Эпопея рухнула. Город давил на мозг. И я отправился в деревню, в те псковские святые места, куда наш брат писатель ездит в разные трудные моменты жизни. Приезжают выгуливаться после длительного служебного застолья. Или попробовать чудесных солений и варений старожилов этого края. В круглые и полукруглые литературные даты там устраивают поминки и даже парады, которыми командуют литературные генералы.
Приезжают сюда и за вдохновением, когда последнее угасло. Эти напоминают магометанских женщин, молящихся у могилы святого о прекращении бесплодия.

2

Была зима, мороз, снега, ранний вечер, черный лес, белые березы и красное солнце за холмами.
Заиндевелые лошадки тащили сани, из саней падали на снег охапки зеленого сена. Накатанные санями колеи блистали под низким солнцем, как стальные рельсы.
Меня приютили две чудесные девушки. Они отдали мне одну комнату в маленьком деревенском домике на окраине. Только промерзшая почта и продуктовый синий ларек стояли рядом с домиком.
Глубокие снега рождали вокруг глубокую тишину. За домиком падал к речке обрыв. По обрыву росли ольхи и рябины, они стучали по ночам обледенелыми ветками. А за яблоневым садом виднелся старинный барский дом и строения усадьбы.

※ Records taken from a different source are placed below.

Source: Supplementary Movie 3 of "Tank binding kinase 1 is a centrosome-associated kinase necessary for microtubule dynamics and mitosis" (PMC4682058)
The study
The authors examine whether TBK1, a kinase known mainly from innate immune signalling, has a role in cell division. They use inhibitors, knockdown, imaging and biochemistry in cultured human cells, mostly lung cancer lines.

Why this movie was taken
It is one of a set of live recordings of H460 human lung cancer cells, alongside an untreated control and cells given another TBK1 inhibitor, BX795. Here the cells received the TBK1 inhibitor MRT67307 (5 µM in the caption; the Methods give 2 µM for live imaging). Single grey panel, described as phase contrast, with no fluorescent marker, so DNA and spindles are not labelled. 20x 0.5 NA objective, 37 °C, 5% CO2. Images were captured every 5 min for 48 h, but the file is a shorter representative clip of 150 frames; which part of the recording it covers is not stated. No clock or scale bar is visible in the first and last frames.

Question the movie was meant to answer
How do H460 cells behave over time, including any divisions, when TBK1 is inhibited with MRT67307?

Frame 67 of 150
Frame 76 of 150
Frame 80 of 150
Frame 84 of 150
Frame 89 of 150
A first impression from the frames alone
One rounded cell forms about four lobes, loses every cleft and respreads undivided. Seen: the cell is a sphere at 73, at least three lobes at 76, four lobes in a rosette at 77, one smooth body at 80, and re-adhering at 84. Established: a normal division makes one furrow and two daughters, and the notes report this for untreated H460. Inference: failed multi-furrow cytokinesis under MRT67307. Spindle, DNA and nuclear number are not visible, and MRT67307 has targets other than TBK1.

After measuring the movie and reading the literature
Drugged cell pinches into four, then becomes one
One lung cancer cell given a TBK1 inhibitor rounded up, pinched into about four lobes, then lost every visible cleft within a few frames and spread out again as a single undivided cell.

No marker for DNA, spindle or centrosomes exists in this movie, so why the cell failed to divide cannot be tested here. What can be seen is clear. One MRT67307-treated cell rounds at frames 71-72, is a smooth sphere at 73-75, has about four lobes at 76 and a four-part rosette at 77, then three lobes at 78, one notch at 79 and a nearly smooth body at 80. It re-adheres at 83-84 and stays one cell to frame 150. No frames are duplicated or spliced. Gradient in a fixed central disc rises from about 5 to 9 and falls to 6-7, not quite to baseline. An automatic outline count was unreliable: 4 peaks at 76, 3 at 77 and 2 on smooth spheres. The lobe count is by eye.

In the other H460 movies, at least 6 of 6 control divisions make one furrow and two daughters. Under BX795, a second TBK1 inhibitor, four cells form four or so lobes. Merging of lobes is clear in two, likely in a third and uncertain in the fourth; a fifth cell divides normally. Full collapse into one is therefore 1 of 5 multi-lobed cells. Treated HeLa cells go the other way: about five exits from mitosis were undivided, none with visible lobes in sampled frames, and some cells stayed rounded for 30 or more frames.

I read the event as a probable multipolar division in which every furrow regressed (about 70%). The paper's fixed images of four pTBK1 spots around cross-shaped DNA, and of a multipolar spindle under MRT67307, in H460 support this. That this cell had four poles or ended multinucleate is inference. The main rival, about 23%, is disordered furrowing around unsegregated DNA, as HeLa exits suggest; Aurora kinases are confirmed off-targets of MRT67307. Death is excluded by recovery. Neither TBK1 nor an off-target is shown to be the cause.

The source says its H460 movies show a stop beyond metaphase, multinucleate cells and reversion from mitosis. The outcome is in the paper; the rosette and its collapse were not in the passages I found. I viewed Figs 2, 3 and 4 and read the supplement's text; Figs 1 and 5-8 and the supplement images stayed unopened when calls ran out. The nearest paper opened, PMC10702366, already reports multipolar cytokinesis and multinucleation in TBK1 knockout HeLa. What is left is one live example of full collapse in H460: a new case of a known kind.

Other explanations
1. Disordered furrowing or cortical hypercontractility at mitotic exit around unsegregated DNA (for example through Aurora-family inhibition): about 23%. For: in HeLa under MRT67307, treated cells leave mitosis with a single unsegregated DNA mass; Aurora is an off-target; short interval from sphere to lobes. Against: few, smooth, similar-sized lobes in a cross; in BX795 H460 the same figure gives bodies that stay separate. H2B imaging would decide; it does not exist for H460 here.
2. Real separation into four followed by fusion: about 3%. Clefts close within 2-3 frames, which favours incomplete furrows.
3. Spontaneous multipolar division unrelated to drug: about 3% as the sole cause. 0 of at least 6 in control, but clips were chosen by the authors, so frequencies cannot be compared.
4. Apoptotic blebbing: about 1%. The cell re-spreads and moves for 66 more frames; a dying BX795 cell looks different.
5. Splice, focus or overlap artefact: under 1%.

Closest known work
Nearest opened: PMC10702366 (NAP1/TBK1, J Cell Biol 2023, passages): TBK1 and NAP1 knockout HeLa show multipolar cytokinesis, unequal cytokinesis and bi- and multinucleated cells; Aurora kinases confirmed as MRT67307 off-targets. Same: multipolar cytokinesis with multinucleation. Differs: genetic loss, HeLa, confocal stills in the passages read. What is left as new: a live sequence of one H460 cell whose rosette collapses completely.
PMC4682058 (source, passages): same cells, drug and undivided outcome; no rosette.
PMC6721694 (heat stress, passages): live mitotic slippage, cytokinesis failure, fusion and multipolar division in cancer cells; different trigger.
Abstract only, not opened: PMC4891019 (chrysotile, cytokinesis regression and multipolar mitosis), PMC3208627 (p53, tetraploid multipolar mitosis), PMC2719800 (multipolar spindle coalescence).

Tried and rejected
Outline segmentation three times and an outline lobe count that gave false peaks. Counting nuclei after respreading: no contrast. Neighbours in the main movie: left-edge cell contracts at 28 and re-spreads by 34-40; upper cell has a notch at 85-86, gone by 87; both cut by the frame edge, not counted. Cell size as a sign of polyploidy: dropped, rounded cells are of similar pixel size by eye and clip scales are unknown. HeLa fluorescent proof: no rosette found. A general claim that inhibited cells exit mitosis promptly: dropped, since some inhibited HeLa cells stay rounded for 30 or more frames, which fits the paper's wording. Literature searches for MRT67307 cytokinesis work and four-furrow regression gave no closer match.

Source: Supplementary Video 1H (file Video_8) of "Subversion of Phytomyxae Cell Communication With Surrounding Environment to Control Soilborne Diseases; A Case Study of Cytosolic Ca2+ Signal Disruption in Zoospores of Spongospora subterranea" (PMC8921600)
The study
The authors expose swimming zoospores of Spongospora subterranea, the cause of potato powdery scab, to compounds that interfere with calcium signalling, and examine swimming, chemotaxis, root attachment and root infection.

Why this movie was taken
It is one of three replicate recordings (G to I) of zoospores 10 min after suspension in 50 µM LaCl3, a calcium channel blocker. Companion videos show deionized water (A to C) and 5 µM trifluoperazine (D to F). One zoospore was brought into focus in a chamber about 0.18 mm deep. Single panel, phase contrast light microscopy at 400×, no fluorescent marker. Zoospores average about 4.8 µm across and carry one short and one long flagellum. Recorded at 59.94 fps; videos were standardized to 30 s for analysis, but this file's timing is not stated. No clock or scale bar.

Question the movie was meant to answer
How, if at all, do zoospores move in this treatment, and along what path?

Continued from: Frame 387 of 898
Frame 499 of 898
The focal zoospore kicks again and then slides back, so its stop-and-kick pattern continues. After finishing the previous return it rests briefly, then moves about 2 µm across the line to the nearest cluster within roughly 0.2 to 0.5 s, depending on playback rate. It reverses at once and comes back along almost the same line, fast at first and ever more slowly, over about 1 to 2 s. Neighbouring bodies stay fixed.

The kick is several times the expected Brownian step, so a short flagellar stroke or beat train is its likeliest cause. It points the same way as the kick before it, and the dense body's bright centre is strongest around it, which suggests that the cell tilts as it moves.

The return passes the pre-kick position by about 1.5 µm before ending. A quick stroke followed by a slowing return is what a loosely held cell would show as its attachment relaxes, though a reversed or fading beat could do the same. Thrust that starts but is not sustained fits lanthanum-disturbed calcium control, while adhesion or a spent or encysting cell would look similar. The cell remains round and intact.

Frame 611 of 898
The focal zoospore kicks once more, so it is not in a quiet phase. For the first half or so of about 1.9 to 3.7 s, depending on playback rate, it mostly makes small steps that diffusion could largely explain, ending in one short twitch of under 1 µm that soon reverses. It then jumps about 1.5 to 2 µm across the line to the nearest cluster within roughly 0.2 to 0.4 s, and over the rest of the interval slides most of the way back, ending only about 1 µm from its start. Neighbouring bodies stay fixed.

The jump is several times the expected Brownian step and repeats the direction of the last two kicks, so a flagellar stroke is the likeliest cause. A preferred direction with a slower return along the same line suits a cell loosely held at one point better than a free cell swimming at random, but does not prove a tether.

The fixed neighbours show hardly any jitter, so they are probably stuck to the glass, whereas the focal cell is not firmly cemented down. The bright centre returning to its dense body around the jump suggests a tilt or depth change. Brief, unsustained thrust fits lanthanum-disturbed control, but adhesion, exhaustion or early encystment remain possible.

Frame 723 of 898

Мои хозяйки рано утром, еще в полной темноте, поднимались на работу. Они хохотали, споласкивая свои носы ледяной водой, и топали валенками, чтобы согреться, – к утру домик совершенно промерзал. Но девушки умели смеяться любому пустяку и смехом помогали себе и другим жить. Они баловали меня, сами приносили дрова из сарая, и становилось неудобно из-за этого. И когда морозные поленья с грохотом летели на пол возле печки, мы ругались. Я ругался, высунув из-под одеял только кончик своего носа. А они ругались и хохотали, отряхивая со своих пальтишек щепки и цепкий снег. Потом они исчезали, кинув на птичью кормушку возле крыльца крошек или крупы. И когда синий рассвет начинал пробиваться сквозь замерзшие стекла, я слышал через стенку домика стук птичьих носов по дну кормушки.
Я вылезал из-под одеял, дрожал, закуривал и топил печки. И когда с оконных стекол сползал лед, садился к столу. Все тот же лист торчал из машинки, и отчаяние захлестывало душу. Работа не шла, а тут еще надвигался очередной период безденежья.
«Мы все торопимся, – думал я. – Зачем? Правильно ли торопить время? Мы живем один раз, и надо помнить об этом. Разве успеешь понять себя, если все время торопишься? Размышления предполагают спокойствие. Надо тихо читать тихие и мудрые книги.